As Iowa State prepares to welcome its 15th president, Steven Leath, some are wondering about something this president is lacking in comparison to his predecessors: tenure.

“We expected his offer to include full tenure — it always has in the past,” said Steven Freeman, president of the Faculty Senate.

Tenure has been around since the early 1900s as a way to protect a professor’s academic freedom.

“Academic freedom provides the latitude for professors to do stuff people don’t understand … but ultimately may build in to something,” said Michael Owen, past president of the Faculty Senate. “Without that academic freedom, which is protected by tenure, well, we’re kind of hamstrung.”

Freeman also stated that tenure allows professors the ability to work on their research and perform tasks without being “concerned about what is politically popular at the moment … about how any funding group is going to be looking at their research results.”

When outgoing ISU President Gregory Geoffroy received his contract on Feb. 27, 2001, it stated that, “With your appointment as President, you will be simultaneously granted tenure as a Professor in the Department of Chemistry.”

Leath was a tenured faculty member at the University of North Carolina, but there was no area of his contract that granted him tenure as Iowa State’s new president.

Leath said before coming to on-campus interviews for the position, each candidate was asked if they would accept the position, and from there they began basic negotiations.

“The [members of the Iowa Board of] Regents were not comfortable granting tenure at that point,” Leath said. “I think the reason for that was they wanted to be good stewards of the public’s money and they weren’t comfortable offering a permanent job to someone who had not shown up and worked one day for Iowa State University.”

Craig Lang, president of the Iowa Board of Regents, said Leath “did not ask for tenure as part of the ISU contract and felt he could and should prove his value on campus before any further discussion about tenure took place.”

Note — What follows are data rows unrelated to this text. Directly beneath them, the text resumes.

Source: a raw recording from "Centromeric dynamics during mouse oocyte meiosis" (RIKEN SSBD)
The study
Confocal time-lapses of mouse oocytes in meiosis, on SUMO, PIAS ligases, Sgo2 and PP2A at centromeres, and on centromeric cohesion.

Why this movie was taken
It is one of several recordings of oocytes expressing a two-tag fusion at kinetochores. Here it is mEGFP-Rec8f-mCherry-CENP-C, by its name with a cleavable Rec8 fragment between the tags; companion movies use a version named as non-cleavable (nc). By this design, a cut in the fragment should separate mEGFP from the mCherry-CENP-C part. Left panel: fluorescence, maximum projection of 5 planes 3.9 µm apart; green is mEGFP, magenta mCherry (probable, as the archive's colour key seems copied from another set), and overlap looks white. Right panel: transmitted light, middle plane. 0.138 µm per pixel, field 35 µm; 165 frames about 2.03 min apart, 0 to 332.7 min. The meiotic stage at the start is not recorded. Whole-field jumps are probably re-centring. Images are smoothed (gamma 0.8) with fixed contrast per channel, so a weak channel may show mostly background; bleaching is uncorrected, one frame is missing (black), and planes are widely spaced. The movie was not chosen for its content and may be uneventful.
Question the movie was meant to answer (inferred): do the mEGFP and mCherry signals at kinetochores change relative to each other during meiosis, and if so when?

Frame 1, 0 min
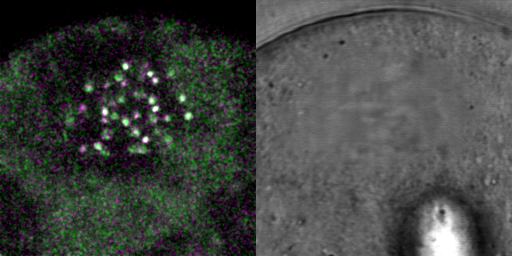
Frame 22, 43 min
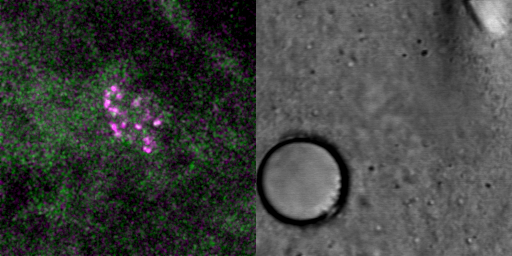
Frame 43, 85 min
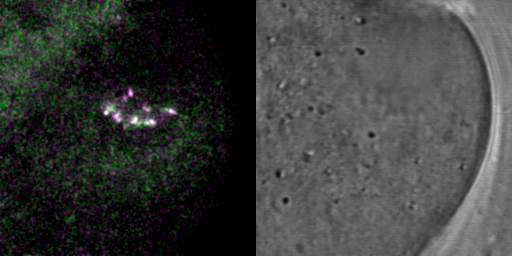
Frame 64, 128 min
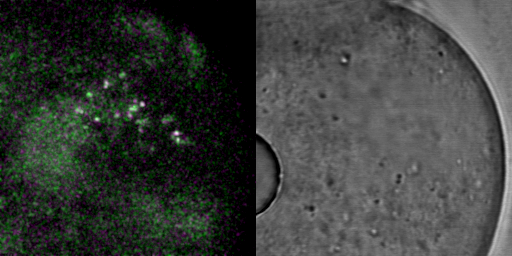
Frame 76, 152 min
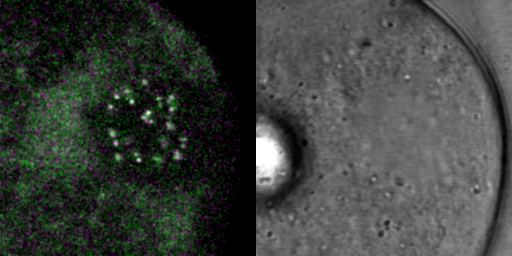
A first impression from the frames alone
Intact sensor returns while mCherry falls, pointing to CENP-C fusion turnover at the MI-MII transition. Seen: from 57 to 85 min spots change from mCherry-dominated to balanced. By note measurements mEGFP rises about 40 per cent while mCherry falls about a third. A cut molecule cannot regain mEGFP, so uncut fusion must arrive unless the optics mislead. Inference: a burst of CENP-C loading or exchange may accompany the switch from meiosis I to meiosis II kinetochores, and it begins only after a lag. Fast steady exchange is less easy to reconcile with the long low plateau unless the cytoplasmic pool is also cut, or separase stays active locally.

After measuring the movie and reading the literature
Cut kinetochore sensor is renewed after anaphase I
In one mouse egg cell (the only one filmed that could show it), a kinetochore protein whose green tag was cut off at the first meiotic division regained nearly its starting green-to-red ratio within about two hours, most simply because uncut copies replaced the cut ones.

The recovery described here rests on one oocyte, and the tests that would prove turnover (FRAP, photoconversion, translation block) cannot be run on these files.

At anaphase I both separating kinetochore sets turn from white to magenta, as expected if separase cuts the Rec8 linker and mEGFP leaves while mCherry-CENP-C stays. The retained set then regains green. With gamma undone and all kinetochore pixels integrated, the ratio goes from 1.16 to 0.33 at frames 20-23, then 0.61, 0.90 and 1.19 by frames 61-75. A slope needing no background subtraction agrees. Allowing for the drift of five movies without a dip, recovery is roughly 86-106%.

Parts of the first reading fail. Integrated mCherry does not fall in frames 29-43 (370 to 386). There is no long plateau: the ratio falls until frame 22 and rises straight after. Absolute sums are fragile: both channels drop together by frames 54-60, with shrinking spot area, so the mEGFP gain is not held in absolute terms.

Could processing make this? The movie is a maximum projection of five widely spaced planes, smoothed and display-scaled, and that does distort absolute intensity. It is unlikely to make the ratio change: two of two uncleavable oocytes, processed the same way, pass anaphase, compaction and re-centring with binned ratios of 0.98-1.07, and after anaphase their ratio hardly depends on brightness. The three other cleavable movies never reach anaphase, so there is no replicate.

A cut molecule cannot regain its tag, so uncut fusion probably arrived. Rebinding of freed fragments is not excluded but is unlikely. Whether the uncut copies come from an existing pool or fresh synthesis is unseen. A burst is not needed: constant exchange (about 36 min) fits with R2 0.91. Exchange switched on only when cutting stops fits nearly as well on the integrated ratio but worse on the slope, and a two-rate fit puts the faster rate early. The slope series, fitted from the trough, mildly prefers a 13-16 min lag. One uncleavable oocyte shows no net surge of signal.

The nearest paper opened is PMC8942963, where CENP-C is mobile in chicken interphase cells and slower in mitosis; fly oocytes exchange CENP-C in prophase. Mouse separase sensors on chromatin are read for cleavage. What remains new is a single-cell indication that a CENP-C fusion is replaced between meiosis I and II in a mouse oocyte. The source paper could not be read and may already plot this ratio.

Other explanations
1. Optical, focus or overlap effect on the ratio. Against: 2 of 2 uncleavable oocytes stay flat through anaphase while integrated intensity varies 1.6- to 4-fold, with weak ratio-intensity dependence (rho -0.20 and -0.08). Before anaphase in one of them rho is -0.52, mixed with time drift, but the ratio spans only 0.86-1.13. About 4%.
2. Delayed burst or switch-on of CENP-C loading at the MI-MII change. For: the slope fit from the trough prefers a 13-16 min lag (dAIC -2.6 to -5.8); switch-on nearly ties on the integrated ratio; a CDK1-site mutant of CENP-C is more mobile in DT40 cells. Against: integrated ratio needs no lag; two-rate fit puts the faster rate early; in 1 uncleavable oocyte retained totals show no net surge (380, 311, 378). About 15%, within replacement.
3. Freed mEGFP-Rec8 fragment rebinds. Not testable here. The fragment lacks CENP-C, so near-complete return is unlikely. About 7%.
4. mCherry bleaching or slow mCherry maturation. Drift in 5 movies is at most 1.27-fold over the recording against about threefold here in 40 min. Maturation lag needs new molecules anyway. About 4% alone.
5. Selective loss of cut molecules with no arrival. Against: mEGFP triples to frame 43 with mCherry flat; for: absolute sums are focus-sensitive and both channels fall by frames 49-60. About 5%.

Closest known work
Nearest: PMC8942963 (opened passages): CENP-C FRAP in chicken DT40; mobile in interphase, slower in mitosis (residence over 400 s, maximum recovery 0.62), CDK1-site mutant more mobile. Same: CENP-C exchange. Differs: mitotic cells, FRAP. It also quotes Hemmerich 2008 for human cells.
PMC10721191 (opened passages): CENP-C exchanges in Drosophila oocyte prophase I. Same: oocyte and exchange. Differs: species and stage.
PMC12436617 (opened passages): chromosome-targeted Scc1 sensor in mouse oocytes, cut at anaphase I, separase re-inhibited after. Differs: anchor; no sensor recovery in the passages read.
PMC12017502 (opened passages): H2B-anchored Scc1 and Rec8 sensors in mouse MI. Differs: anchor; no turnover reading in the passages read.
PMC4191886 (opened passage): centrosomal separase sensor, stably bound by FRAP.
PMC8629431 (opened passages): separase cuts centromeric REC8 in mouse MI; no CENP-C turnover in the passages read.
PMC9656630 (opened passages): review; separase active in MI, then inactivated.
Left as new: the same kind of exchange indicated for a CENP-C fusion between meiosis I and II in one mouse oocyte, with an approximate rate.

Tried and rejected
Median spot heights: unreliable once spots merge; replaced by integrated signal and slope. mCherry fall in frames 29-43: not found in integrated signal. Long plateau before a burst: not found; monotonic fall then rise, though the slope fit mildly favours a lag. Different exchange rates before and after cutting stops: not required, and not able to exclude switch-on. Intensity-dependent ratio bias: weak after anaphase in 2 uncleavable oocytes. Repeated frames: none in the window. In 160212_mut_L6 the camera follows the polar body before the egg set reappears, so its absolute intensities were not used.

Leath said that not being granted tenure was “unusual, but understandable in these current times.” Leath accepted the contract without tenure saying that he had “full confidence that I could do a good job for Iowa State, so this became a non-issue.”

Though it is unusual to have a non-tenured president, Freeman and Owen both said that students should in no way be concerned about this issue.

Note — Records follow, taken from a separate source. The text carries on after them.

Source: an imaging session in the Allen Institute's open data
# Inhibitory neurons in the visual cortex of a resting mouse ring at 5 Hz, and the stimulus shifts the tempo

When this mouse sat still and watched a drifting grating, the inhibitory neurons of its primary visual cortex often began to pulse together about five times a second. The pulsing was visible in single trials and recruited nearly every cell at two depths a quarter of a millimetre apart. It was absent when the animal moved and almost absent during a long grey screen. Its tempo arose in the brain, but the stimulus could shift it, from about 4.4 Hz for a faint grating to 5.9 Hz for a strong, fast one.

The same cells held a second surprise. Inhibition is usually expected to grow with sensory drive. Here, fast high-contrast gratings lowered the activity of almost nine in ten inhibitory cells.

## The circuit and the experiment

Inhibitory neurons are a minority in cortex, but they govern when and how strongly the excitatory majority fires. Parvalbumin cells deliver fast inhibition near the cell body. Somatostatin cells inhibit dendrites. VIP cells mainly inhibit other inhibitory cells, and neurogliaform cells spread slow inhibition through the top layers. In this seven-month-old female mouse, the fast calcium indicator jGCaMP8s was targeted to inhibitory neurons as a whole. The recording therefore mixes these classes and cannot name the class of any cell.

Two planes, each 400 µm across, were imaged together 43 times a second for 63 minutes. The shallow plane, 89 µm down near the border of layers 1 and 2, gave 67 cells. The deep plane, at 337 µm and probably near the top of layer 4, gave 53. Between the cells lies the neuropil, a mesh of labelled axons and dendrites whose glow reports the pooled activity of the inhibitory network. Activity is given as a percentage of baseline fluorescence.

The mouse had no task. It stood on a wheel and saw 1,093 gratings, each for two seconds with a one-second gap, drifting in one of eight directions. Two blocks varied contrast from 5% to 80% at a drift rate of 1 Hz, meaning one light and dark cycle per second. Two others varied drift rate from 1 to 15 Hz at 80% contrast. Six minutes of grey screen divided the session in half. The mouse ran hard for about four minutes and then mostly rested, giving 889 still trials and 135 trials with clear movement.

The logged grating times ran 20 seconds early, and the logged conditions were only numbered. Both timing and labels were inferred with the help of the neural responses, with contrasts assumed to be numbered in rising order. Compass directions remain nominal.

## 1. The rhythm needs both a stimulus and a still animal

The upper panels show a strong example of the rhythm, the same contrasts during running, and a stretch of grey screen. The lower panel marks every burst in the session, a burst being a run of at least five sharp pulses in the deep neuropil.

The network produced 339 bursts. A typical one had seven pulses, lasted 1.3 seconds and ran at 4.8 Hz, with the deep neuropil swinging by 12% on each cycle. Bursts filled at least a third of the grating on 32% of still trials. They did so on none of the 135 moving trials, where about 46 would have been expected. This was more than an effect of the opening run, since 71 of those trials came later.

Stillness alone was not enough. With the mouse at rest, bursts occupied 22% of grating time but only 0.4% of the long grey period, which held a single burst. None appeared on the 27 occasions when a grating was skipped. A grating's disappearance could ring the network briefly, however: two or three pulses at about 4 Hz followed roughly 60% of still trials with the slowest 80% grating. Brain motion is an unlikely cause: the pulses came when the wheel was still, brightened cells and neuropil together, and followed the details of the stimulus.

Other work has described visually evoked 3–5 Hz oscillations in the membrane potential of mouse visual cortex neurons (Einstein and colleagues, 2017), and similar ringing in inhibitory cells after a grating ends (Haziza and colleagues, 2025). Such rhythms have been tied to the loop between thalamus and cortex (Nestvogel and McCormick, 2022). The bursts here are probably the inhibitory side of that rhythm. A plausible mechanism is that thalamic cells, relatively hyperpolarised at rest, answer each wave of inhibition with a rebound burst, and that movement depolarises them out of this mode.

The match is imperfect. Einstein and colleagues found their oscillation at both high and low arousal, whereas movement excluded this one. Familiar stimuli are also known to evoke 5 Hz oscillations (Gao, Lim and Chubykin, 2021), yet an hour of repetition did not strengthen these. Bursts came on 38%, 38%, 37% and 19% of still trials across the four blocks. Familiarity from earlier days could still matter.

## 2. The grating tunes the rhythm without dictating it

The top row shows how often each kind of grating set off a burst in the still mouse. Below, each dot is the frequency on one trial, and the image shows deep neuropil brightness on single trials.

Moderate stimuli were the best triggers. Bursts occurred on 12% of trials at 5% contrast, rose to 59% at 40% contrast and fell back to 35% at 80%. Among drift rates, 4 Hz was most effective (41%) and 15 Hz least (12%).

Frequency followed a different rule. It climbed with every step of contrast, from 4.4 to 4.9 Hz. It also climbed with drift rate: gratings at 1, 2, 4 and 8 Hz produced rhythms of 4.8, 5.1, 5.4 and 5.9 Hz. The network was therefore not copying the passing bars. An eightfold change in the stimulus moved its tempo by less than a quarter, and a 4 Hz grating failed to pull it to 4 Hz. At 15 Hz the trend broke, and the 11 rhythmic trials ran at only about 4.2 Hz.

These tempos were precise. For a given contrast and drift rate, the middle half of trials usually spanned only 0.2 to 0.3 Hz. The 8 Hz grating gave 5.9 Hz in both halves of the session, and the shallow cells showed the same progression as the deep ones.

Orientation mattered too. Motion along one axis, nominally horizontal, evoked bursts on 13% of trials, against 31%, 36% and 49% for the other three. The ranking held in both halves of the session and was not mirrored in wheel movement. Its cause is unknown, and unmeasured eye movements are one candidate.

Leath plans to gain tenure as soon as possible while working for Iowa State. Achieving tenure is a long, rigorous process that involves both internal as well as external peer reviews.

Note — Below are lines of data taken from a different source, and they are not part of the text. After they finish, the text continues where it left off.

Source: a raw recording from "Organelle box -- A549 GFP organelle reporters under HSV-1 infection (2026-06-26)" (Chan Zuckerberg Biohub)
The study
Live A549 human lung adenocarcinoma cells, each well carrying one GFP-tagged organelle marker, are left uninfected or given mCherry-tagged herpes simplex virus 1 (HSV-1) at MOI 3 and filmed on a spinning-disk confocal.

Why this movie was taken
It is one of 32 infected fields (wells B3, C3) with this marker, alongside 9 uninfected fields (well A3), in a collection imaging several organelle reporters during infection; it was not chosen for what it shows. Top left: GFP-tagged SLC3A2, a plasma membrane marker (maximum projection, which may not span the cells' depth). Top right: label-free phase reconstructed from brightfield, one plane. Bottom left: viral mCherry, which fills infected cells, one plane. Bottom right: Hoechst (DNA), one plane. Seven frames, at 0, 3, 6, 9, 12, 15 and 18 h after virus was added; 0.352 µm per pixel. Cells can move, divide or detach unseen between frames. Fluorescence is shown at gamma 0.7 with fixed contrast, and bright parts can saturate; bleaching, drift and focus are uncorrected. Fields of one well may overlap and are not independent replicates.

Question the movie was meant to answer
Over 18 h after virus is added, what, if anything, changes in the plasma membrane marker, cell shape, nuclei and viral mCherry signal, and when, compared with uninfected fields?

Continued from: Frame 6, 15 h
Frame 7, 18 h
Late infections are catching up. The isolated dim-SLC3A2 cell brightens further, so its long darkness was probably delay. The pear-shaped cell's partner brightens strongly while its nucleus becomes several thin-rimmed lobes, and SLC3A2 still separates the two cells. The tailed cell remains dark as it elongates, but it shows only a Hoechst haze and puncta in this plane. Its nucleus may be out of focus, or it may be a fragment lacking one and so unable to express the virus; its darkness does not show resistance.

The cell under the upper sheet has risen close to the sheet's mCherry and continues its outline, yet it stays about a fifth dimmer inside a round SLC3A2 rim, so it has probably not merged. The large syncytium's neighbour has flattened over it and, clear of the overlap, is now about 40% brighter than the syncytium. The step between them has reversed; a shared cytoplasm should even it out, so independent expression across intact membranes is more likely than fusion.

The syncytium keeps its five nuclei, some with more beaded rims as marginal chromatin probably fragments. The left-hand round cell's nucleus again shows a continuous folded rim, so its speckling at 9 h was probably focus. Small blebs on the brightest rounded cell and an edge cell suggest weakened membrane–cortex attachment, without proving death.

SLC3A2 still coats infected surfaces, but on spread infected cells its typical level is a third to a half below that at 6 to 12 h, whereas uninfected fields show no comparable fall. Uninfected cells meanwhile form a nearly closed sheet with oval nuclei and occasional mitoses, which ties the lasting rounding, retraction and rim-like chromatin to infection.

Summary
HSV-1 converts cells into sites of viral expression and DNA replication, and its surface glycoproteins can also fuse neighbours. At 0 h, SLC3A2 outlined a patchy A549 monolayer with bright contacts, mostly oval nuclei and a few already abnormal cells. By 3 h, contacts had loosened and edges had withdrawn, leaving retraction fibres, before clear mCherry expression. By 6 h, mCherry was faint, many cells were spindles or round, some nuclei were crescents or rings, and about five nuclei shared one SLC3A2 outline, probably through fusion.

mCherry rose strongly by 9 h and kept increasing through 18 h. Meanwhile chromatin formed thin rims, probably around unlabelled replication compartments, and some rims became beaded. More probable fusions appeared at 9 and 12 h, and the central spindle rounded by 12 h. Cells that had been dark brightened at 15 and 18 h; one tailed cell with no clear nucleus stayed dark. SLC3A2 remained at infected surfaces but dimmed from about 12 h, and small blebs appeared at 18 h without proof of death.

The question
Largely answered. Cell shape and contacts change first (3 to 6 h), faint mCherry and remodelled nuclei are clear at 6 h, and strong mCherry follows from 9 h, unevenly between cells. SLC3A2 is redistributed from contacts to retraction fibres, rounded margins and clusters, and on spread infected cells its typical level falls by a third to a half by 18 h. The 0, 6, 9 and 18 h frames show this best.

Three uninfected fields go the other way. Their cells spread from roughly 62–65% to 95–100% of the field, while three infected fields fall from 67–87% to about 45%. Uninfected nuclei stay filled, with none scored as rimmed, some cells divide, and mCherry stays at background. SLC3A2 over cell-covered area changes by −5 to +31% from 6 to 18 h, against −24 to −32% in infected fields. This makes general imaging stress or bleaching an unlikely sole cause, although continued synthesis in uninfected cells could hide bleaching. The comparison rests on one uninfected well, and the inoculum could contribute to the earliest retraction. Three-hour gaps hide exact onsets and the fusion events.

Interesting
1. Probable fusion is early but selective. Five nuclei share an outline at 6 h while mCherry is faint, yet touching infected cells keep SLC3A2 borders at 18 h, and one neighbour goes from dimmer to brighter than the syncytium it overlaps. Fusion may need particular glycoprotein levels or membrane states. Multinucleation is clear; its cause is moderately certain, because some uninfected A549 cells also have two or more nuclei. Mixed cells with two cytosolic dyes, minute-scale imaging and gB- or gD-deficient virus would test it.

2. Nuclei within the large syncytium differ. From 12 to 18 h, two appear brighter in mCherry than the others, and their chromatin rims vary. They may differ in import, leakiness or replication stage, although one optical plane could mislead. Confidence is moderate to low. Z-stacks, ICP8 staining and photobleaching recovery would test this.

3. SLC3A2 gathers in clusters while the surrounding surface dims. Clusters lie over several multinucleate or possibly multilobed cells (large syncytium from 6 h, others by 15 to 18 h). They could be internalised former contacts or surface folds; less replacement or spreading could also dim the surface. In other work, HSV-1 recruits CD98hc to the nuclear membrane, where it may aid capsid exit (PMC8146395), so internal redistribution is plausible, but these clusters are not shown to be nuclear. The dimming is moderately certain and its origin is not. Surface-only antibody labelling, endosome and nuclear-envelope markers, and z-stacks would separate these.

“At Iowa State, our tenure process is based on quality and excellence and scholarship,” Freeman said. “So what we’re really looking for during that time period is that that faculty member has the right path, the right trajectory to continue to not only be an excellent contributor here on campus, but to whatever there discipline is.”

While deciding whether or not to grant tenure, fellow faculty members look at scholarly achievements such as research, publications and accomplishments while on staff.

“Scholarly achievement becomes difficult in a 100 percent administrative position,” Owen said, in explaining how granting tenure to a president may be different than granting tenure to a professor.

Owen said he thinks Leath will go through the tenure process soon and that, in his opinion, tenure will be granted.

“I think that basically … from my perspective, we would look at his achievements that he has accomplished and that would be the yardstick by which he would be measured,” Owen said.